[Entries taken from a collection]
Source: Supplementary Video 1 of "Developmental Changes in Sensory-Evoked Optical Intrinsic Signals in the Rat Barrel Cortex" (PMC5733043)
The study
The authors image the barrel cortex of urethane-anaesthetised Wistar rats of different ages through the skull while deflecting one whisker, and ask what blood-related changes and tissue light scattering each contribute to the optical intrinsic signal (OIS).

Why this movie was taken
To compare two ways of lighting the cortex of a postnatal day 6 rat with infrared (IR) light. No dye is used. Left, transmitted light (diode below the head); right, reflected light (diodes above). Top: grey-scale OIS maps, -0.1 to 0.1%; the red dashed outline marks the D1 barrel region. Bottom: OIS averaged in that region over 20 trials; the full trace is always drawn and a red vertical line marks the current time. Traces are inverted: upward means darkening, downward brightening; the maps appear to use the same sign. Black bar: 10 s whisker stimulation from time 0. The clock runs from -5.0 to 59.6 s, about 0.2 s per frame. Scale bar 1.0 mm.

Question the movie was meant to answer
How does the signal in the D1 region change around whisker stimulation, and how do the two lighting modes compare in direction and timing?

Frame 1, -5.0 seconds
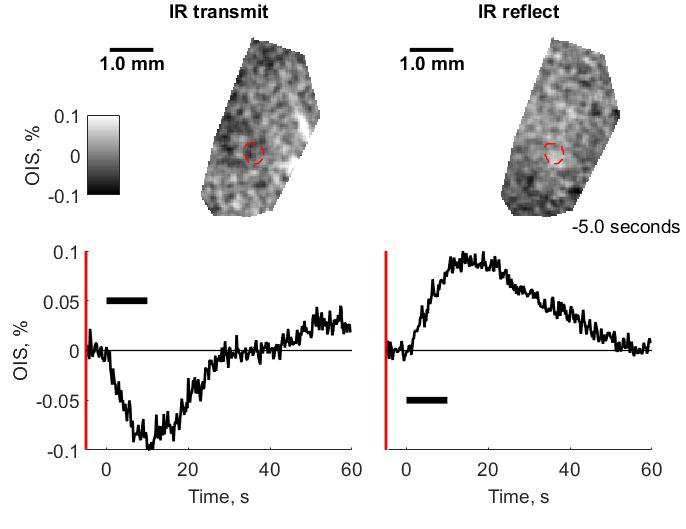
The system is the barrel cortex of a six-day-old rat, where each whisker has its own cluster of layer 4 neurons. Deflecting the D1 whisker should drive trigeminal and thalamic relay neurons, whose axons release glutamate in the D1 barrel. Known work suggests two routes from that activity to an optical signal. Active tissue changes its blood volume and oxygenation, which alters haemoglobin absorption. Ion and water movement into neurons and glia can also swell cells, shrink the extracellular space and reduce scattering. In neonatal rat barrel cortex the first seconds of such signals are attributed mainly to scattering, with a slower blood response following (PMC8099888).

The two lighting modes help separate these routes: added absorption should darken both, whereas reduced scattering should let more light through and send less back. The full traces, drawn in advance, already diverge after time 0, downward (brightening) in transmission and upward (darkening) in reflection.

Now, five seconds before stimulation, the D1 region is unstimulated and both traces sit close to zero. In the maps, though, D1 is already lighter than its surroundings in reflection and slightly darker in transmission, and light, branching, vessel-like strips run along one cortical margin in transmission. None of this can answer a whisker not yet moved. Each point in the maps is probably shown relative to its own average over the whole recording, so these contrasts mark the resting state, and a response should be judged as a change from them.

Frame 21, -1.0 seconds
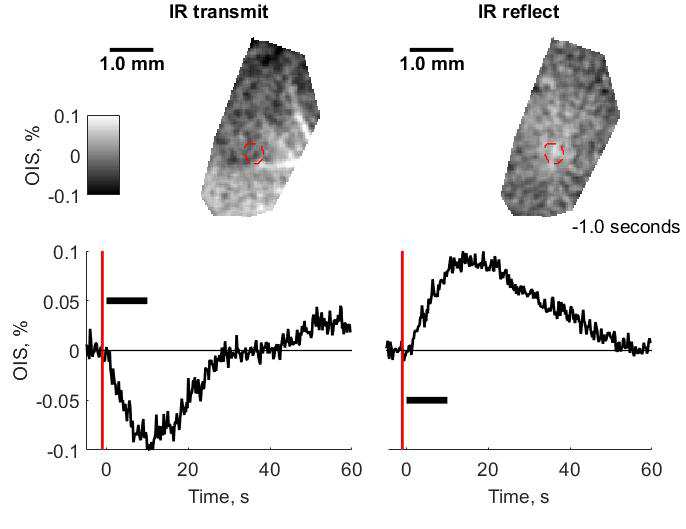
The D1 column is still at rest one second before the whisker moves. Both regional traces stay within their noise around zero, so neither scattering nor absorption there has shifted consistently. D1 also keeps its resting contrast, lighter than its neighbours in reflection and slightly darker in transmission. That flat baseline matters: any sustained departure after time 0 can be credited to the sensory input rather than to a drift already under way in D1.

The surrounding tissue is less steady in transmission. A shallow gradient builds across the cortex, with the far end darkening and the end beyond D1 lightening. The narrow, branching strips along the margin, one of which reaches close to D1, hold nearly the same contrast throughout these seconds. Their shape suggests blood vessels, and their steadiness suggests stable blood content at rest. Reflection shows no matching strips. Transmitted light crosses the whole head, so it may pick up vessels that reflected light does not show, and small head movements or uneven lighting could produce the gradient. None of this follows a barrel's outline, and it precedes stimulation, so it is not an evoked response.

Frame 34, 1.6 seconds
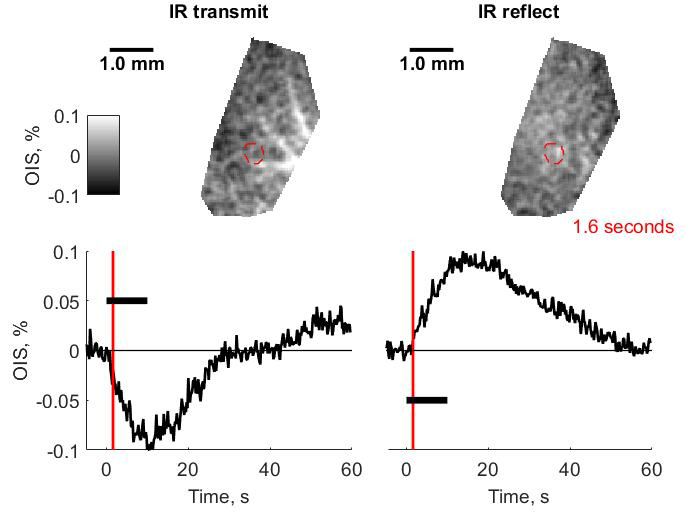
The D1 column has begun to respond: the whisker has been moving for 1.6 s, and transmitted light through the region has risen clearly, its inverted trace falling to about -0.024%, beyond the baseline noise. The reflected signal is only just leaving zero toward darkening, so transmission leads by roughly half a second to a second. An onset about one second into stimulation is typical of rats this age (PMC8099888). Whisker input is known to reach cortex within tens of milliseconds, so this slow build-up is not the spikes themselves. It probably reflects accumulating ion and water uptake by active neurons and glia, which lowers scattering. Added haemoglobin absorption alone would not brighten transmission.

The lead may arise because transmitted light samples deeper tissue, including layer 4, although noise makes its exact size uncertain. D1 has lost its slight resting darkness in transmission and still looks light in reflection, where it has barely left its resting contrast, so neither map yet shows a clear response patch. Tissue just around D1 has not shifted measurably, and the branching, vessel-like strips remain as light as before stimulation, so the first change is local to the column and the vessels have not yet followed.

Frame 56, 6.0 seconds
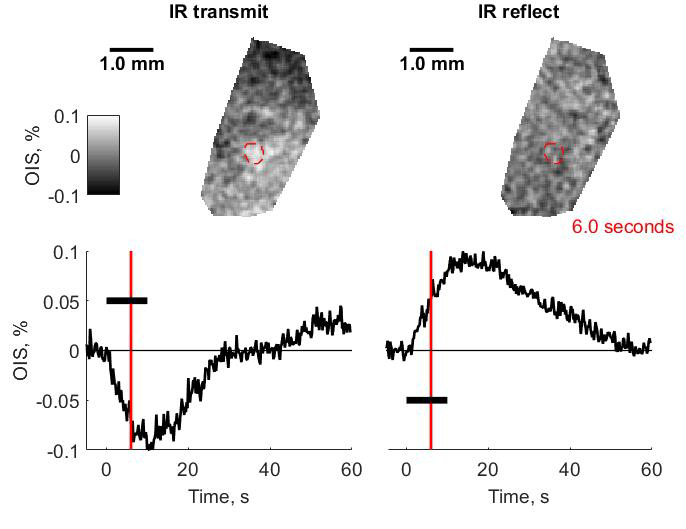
The D1 column keeps moving away from rest while the whisker is stimulated. In the traces, transmission brightening grows from about -0.025% to -0.07% and reflection darkening reaches roughly 0.055%, with neither levelling off. The two now change at similar rates in opposite directions, which favours falling scattering as the dominant process, because a haemoglobin change alone should move both the same way. Firing neurons and potassium-buffering glia are probably taking up ions and water faster than they can clear them, so swelling accumulates over seconds. D1 is becoming lighter in the transmission map and darker in reflection, opposite to the inverted traces, so the maps show uninverted brightness.

Two other responses start in this interval. From about 2-3 s the vessel-like branches beside D1 begin to darken in transmission, by roughly 0.03% by 6 s, after staying flat before stimulation. That timing suggests a blood response to the whisker, probably vessels filling, which starts later than the change in the column; they fade from view because they are losing their resting lightness. A smaller site about 1 mm from D1 also starts to lighten in transmission and darken in reflection, faintly as yet, as if a second cell group were being driven.

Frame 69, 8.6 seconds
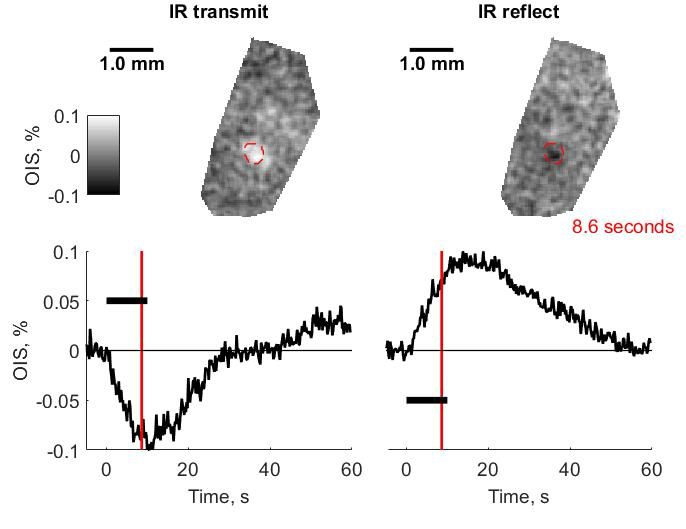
The D1 column now answers as a confined patch. Tissue in and around the outline stands out lighter in transmission, about 0.5 mm across at half height once the resting map is allowed for, and darker in reflection over a slightly wider 0.65 mm. Opposite signs at the same site fit cell swelling and reduced scattering within the column activated by the whisker. The background gradient in transmission keeps fluctuating and is weak now, yet the patch persists, so it is not part of that drift.

A second, smaller spot about 1 mm from D1 does the same at around half the size, lighter in transmission and darker in reflection by about 0.04-0.05%. It is probably another cortical site receiving this whisker's input. In mice a single whisker already activates the secondary somatosensory area in the first days of life (PMC9172289), but another whisker's column is possible, and this movie cannot identify it.

Transmission brightening now hovers near -0.08%, while reflection darkening, after a brief spike, still climbs to about 0.07%. Swelling may be nearing a balance with clearance. Alternatively, slowly growing absorption could offset the transmission gain while adding to the reflection darkening. The vessel-like branches, darkening steadily in transmission and now about 0.05% below rest, make added blood plausible.

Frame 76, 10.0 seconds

*Task details:* If a record holds a picture, leave the picture out, but repeat every line exactly.

*Reply to the task:*
Source: Supplementary Video 1 of "Developmental Changes in Sensory-Evoked Optical Intrinsic Signals in the Rat Barrel Cortex" (PMC5733043)
The study
The authors image the barrel cortex of urethane-anaesthetised Wistar rats of different ages through the skull while deflecting one whisker, and ask what blood-related changes and tissue light scattering each contribute to the optical intrinsic signal (OIS).

Why this movie was taken
To compare two ways of lighting the cortex of a postnatal day 6 rat with infrared (IR) light. No dye is used. Left, transmitted light (diode below the head); right, reflected light (diodes above). Top: grey-scale OIS maps, -0.1 to 0.1%; the red dashed outline marks the D1 barrel region. Bottom: OIS averaged in that region over 20 trials; the full trace is always drawn and a red vertical line marks the current time. Traces are inverted: upward means darkening, downward brightening; the maps appear to use the same sign. Black bar: 10 s whisker stimulation from time 0. The clock runs from -5.0 to 59.6 s, about 0.2 s per frame. Scale bar 1.0 mm.

Question the movie was meant to answer
How does the signal in the D1 region change around whisker stimulation, and how do the two lighting modes compare in direction and timing?

Frame 1, -5.0 seconds
The system is the barrel cortex of a six-day-old rat, where each whisker has its own cluster of layer 4 neurons. Deflecting the D1 whisker should drive trigeminal and thalamic relay neurons, whose axons release glutamate in the D1 barrel. Known work suggests two routes from that activity to an optical signal. Active tissue changes its blood volume and oxygenation, which alters haemoglobin absorption. Ion and water movement into neurons and glia can also swell cells, shrink the extracellular space and reduce scattering. In neonatal rat barrel cortex the first seconds of such signals are attributed mainly to scattering, with a slower blood response following (PMC8099888).

The two lighting modes help separate these routes: added absorption should darken both, whereas reduced scattering should let more light through and send less back. The full traces, drawn in advance, already diverge after time 0, downward (brightening) in transmission and upward (darkening) in reflection.

Now, five seconds before stimulation, the D1 region is unstimulated and both traces sit close to zero. In the maps, though, D1 is already lighter than its surroundings in reflection and slightly darker in transmission, and light, branching, vessel-like strips run along one cortical margin in transmission. None of this can answer a whisker not yet moved. Each point in the maps is probably shown relative to its own average over the whole recording, so these contrasts mark the resting state, and a response should be judged as a change from them.

Frame 21, -1.0 seconds
The D1 column is still at rest one second before the whisker moves. Both regional traces stay within their noise around zero, so neither scattering nor absorption there has shifted consistently. D1 also keeps its resting contrast, lighter than its neighbours in reflection and slightly darker in transmission. That flat baseline matters: any sustained departure after time 0 can be credited to the sensory input rather than to a drift already under way in D1.

The surrounding tissue is less steady in transmission. A shallow gradient builds across the cortex, with the far end darkening and the end beyond D1 lightening. The narrow, branching strips along the margin, one of which reaches close to D1, hold nearly the same contrast throughout these seconds. Their shape suggests blood vessels, and their steadiness suggests stable blood content at rest. Reflection shows no matching strips. Transmitted light crosses the whole head, so it may pick up vessels that reflected light does not show, and small head movements or uneven lighting could produce the gradient. None of this follows a barrel's outline, and it precedes stimulation, so it is not an evoked response.

Frame 34, 1.6 seconds
The D1 column has begun to respond: the whisker has been moving for 1.6 s, and transmitted light through the region has risen clearly, its inverted trace falling to about -0.024%, beyond the baseline noise. The reflected signal is only just leaving zero toward darkening, so transmission leads by roughly half a second to a second. An onset about one second into stimulation is typical of rats this age (PMC8099888). Whisker input is known to reach cortex within tens of milliseconds, so this slow build-up is not the spikes themselves. It probably reflects accumulating ion and water uptake by active neurons and glia, which lowers scattering. Added haemoglobin absorption alone would not brighten transmission.

The lead may arise because transmitted light samples deeper tissue, including layer 4, although noise makes its exact size uncertain. D1 has lost its slight resting darkness in transmission and still looks light in reflection, where it has barely left its resting contrast, so neither map yet shows a clear response patch. Tissue just around D1 has not shifted measurably, and the branching, vessel-like strips remain as light as before stimulation, so the first change is local to the column and the vessels have not yet followed.

Frame 56, 6.0 seconds
The D1 column keeps moving away from rest while the whisker is stimulated. In the traces, transmission brightening grows from about -0.025% to -0.07% and reflection darkening reaches roughly 0.055%, with neither levelling off. The two now change at similar rates in opposite directions, which favours falling scattering as the dominant process, because a haemoglobin change alone should move both the same way. Firing neurons and potassium-buffering glia are probably taking up ions and water faster than they can clear them, so swelling accumulates over seconds. D1 is becoming lighter in the transmission map and darker in reflection, opposite to the inverted traces, so the maps show uninverted brightness.

Two other responses start in this interval. From about 2-3 s the vessel-like branches beside D1 begin to darken in transmission, by roughly 0.03% by 6 s, after staying flat before stimulation. That timing suggests a blood response to the whisker, probably vessels filling, which starts later than the change in the column; they fade from view because they are losing their resting lightness. A smaller site about 1 mm from D1 also starts to lighten in transmission and darken in reflection, faintly as yet, as if a second cell group were being driven.

Frame 69, 8.6 seconds
The D1 column now answers as a confined patch. Tissue in and around the outline stands out lighter in transmission, about 0.5 mm across at half height once the resting map is allowed for, and darker in reflection over a slightly wider 0.65 mm. Opposite signs at the same site fit cell swelling and reduced scattering within the column activated by the whisker. The background gradient in transmission keeps fluctuating and is weak now, yet the patch persists, so it is not part of that drift.

A second, smaller spot about 1 mm from D1 does the same at around half the size, lighter in transmission and darker in reflection by about 0.04-0.05%. It is probably another cortical site receiving this whisker's input. In mice a single whisker already activates the secondary somatosensory area in the first days of life (PMC9172289), but another whisker's column is possible, and this movie cannot identify it.

Transmission brightening now hovers near -0.08%, while reflection darkening, after a brief spike, still climbs to about 0.07%. Swelling may be nearing a balance with clearance. Alternatively, slowly growing absorption could offset the transmission gain while adding to the reflection darkening. The vessel-like branches, darkening steadily in transmission and now about 0.05% below rest, make added blood plausible.

Frame 76, 10.0 seconds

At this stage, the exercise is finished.